Testimonio de la Reforma y Post-Reforma.
- Martín Lutero declaró: «El alma puede prescindir de todo excepto de la Palabra de Dios. Donde falta la Palabra de Dios, no hay ayuda en absoluto. Pero si tiene la Palabra, es rica y no le falta nada, porque esta Palabra es la Palabra de vida, de verdad, de luz, de paz, de justicia, de salvación, de gozo, de libertad, de sabiduría, de poder, de gracia, de gloria y de toda bendición más allá de nuestro poder de pronunciar». (Prefacio al Antiguo Testamento, 1523).
- Thomas Watson escribió: «La Escritura es tanto la criadora como la alimentadora de la gracia. ¿Cómo nace el converso, sino por la Palabra de verdad? ¿Cómo crece, sino por la leche sincera de la Palabra?» (Un cuerpo de divinidad, 1692).
- Herman Bavinck se hace eco de esto en el período moderno: «La Palabra no es solo el instrumento del Espíritu; también es la forma en que se realiza la obra del Espíritu. La Palabra y el Espíritu no son dos poderes separados, sino el único poder divino de revelación y regeneración». (Dogmática Reformada, I. §3).
Conclusión
Desde la Gran Comisión hasta el testimonio apostólico en Hechos y la instrucción de las Epístolas, el Nuevo Testamento presenta consistentemente la Palabra de Dios como el medio por el cual Cristo gobierna su iglesia. La Palabra proclama la verdad, disciplina al rebaño, consuela a los santos y manifiesta el amor de Cristo.
El testimonio de los Padres, los reformadores, los puritanos y los teólogos modernos afirman la misma verdad: Cristo gobierna su iglesia a través de su Palabra. Como Calvino resumió correctamente: «La iglesia es la creación de la Palabra, y es sostenida por ella. No puede ser de otra manera; porque, así como la iglesia debe su nacimiento al Verbo, así es solo por el mismo Verbo que se nutre y se conserva». (Institutos, 4.1.5).

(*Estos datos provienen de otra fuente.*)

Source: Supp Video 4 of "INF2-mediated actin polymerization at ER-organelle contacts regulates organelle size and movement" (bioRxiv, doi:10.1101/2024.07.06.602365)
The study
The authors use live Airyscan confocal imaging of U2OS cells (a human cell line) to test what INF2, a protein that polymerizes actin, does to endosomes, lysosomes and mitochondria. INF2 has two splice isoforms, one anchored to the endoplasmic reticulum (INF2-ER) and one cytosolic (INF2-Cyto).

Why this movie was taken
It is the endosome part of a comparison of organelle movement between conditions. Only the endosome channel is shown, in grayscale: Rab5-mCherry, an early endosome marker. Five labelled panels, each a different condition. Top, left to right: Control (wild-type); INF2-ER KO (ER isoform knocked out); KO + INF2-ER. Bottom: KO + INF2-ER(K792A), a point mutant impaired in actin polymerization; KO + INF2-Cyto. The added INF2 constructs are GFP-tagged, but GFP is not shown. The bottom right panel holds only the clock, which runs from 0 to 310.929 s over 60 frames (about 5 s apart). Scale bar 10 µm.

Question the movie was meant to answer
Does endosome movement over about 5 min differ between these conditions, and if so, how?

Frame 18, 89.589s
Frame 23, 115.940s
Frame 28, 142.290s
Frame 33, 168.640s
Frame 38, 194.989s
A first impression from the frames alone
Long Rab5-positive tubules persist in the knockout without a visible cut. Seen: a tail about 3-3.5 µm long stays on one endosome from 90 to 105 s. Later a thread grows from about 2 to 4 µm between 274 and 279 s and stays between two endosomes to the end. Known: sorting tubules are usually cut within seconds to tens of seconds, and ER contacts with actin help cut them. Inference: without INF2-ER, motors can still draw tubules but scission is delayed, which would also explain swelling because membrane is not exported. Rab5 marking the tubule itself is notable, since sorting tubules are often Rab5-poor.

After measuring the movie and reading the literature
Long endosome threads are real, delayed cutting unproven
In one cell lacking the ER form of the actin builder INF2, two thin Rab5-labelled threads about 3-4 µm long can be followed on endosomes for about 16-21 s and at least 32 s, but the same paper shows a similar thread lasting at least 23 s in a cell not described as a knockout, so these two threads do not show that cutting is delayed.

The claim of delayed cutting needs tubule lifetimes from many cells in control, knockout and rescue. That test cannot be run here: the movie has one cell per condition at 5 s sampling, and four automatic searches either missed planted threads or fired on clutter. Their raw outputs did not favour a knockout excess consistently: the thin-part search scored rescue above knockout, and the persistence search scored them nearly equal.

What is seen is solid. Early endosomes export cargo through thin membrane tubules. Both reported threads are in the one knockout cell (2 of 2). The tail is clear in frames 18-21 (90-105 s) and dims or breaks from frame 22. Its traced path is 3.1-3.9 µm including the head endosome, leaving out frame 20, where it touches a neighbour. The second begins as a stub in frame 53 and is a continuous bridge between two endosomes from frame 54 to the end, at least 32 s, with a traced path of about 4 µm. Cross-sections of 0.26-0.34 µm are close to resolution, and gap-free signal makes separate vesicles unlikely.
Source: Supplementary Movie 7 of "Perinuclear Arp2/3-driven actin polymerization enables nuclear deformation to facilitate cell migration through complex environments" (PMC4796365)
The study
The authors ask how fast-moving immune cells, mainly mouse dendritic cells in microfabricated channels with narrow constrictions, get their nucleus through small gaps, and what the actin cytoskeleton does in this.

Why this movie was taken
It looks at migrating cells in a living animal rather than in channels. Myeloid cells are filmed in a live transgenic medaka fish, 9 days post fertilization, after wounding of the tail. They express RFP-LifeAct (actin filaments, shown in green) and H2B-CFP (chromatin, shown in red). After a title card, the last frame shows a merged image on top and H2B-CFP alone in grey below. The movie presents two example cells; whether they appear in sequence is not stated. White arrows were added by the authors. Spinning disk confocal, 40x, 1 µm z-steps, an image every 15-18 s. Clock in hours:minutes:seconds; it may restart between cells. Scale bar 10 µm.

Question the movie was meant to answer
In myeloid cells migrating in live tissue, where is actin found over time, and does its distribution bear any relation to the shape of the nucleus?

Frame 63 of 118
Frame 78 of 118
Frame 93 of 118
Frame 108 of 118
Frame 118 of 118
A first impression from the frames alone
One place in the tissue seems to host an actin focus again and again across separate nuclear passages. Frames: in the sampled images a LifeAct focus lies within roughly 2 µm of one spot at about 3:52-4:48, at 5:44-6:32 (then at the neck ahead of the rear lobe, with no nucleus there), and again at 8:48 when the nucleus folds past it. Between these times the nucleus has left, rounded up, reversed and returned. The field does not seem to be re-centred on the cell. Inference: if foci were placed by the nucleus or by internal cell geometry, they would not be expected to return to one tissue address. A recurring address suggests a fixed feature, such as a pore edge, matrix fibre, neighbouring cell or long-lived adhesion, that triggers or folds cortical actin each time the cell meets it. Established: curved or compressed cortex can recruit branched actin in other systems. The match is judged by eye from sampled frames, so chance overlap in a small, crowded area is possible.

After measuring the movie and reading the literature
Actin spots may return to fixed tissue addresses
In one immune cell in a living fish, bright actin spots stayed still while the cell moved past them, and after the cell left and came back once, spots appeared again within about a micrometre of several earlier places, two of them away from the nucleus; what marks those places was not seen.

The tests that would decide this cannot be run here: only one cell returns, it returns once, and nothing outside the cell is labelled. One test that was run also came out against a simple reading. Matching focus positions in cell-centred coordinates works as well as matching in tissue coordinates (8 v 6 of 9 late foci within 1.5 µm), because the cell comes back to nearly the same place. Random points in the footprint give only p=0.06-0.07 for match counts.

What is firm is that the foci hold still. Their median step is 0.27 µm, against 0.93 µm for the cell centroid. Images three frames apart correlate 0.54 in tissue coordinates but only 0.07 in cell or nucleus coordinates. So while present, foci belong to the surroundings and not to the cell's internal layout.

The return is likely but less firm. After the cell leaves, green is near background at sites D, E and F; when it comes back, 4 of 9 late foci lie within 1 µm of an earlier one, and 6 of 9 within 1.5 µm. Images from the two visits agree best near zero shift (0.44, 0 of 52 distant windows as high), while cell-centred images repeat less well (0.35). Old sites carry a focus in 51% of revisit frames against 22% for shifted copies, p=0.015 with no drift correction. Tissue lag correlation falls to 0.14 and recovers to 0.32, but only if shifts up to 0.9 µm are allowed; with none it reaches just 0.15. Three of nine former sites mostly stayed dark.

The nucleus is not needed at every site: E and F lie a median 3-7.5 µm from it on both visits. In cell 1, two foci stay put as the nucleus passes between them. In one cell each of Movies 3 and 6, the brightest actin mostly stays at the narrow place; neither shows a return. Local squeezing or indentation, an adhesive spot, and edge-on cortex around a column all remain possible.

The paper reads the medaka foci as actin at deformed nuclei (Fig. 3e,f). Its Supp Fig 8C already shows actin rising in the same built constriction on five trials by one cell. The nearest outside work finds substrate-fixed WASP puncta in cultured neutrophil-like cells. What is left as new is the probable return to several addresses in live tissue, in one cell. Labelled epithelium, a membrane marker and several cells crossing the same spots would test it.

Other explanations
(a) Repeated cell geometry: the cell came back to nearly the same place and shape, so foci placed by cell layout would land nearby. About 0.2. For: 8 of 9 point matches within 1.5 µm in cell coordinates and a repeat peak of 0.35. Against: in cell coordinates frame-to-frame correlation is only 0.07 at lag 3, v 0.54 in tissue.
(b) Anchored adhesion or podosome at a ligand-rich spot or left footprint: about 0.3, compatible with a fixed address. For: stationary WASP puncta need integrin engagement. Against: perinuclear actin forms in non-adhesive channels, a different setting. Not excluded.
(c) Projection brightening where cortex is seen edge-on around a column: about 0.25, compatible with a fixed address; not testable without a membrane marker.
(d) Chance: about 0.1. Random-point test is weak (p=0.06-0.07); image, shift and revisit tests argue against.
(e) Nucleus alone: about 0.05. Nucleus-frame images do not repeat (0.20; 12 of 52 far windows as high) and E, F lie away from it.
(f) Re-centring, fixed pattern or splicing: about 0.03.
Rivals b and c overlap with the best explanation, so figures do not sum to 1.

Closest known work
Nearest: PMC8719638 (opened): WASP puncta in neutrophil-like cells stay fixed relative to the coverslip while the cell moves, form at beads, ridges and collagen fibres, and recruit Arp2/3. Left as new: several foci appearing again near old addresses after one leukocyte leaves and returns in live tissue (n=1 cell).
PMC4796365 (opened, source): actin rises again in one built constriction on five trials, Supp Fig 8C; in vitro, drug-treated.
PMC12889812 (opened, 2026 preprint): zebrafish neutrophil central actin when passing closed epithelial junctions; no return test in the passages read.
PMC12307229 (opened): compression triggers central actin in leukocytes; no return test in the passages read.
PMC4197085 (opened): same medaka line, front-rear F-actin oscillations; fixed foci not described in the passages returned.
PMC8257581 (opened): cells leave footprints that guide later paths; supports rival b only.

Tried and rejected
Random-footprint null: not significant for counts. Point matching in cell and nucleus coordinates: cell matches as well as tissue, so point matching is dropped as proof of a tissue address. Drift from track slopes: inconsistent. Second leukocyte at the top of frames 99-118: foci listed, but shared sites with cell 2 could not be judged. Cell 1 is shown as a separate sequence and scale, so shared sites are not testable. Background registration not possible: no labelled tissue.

Apartarse de la Palabra es apartarse de Cristo mismo. Someterse a la Palabra es vivir bajo el gobierno misericordioso del Señor resucitado. Por lo tanto, la salud, la santidad y la esperanza de la iglesia en todas las épocas no descansan en la invención humana, sino en la humilde obediencia a la Palabra de Dios.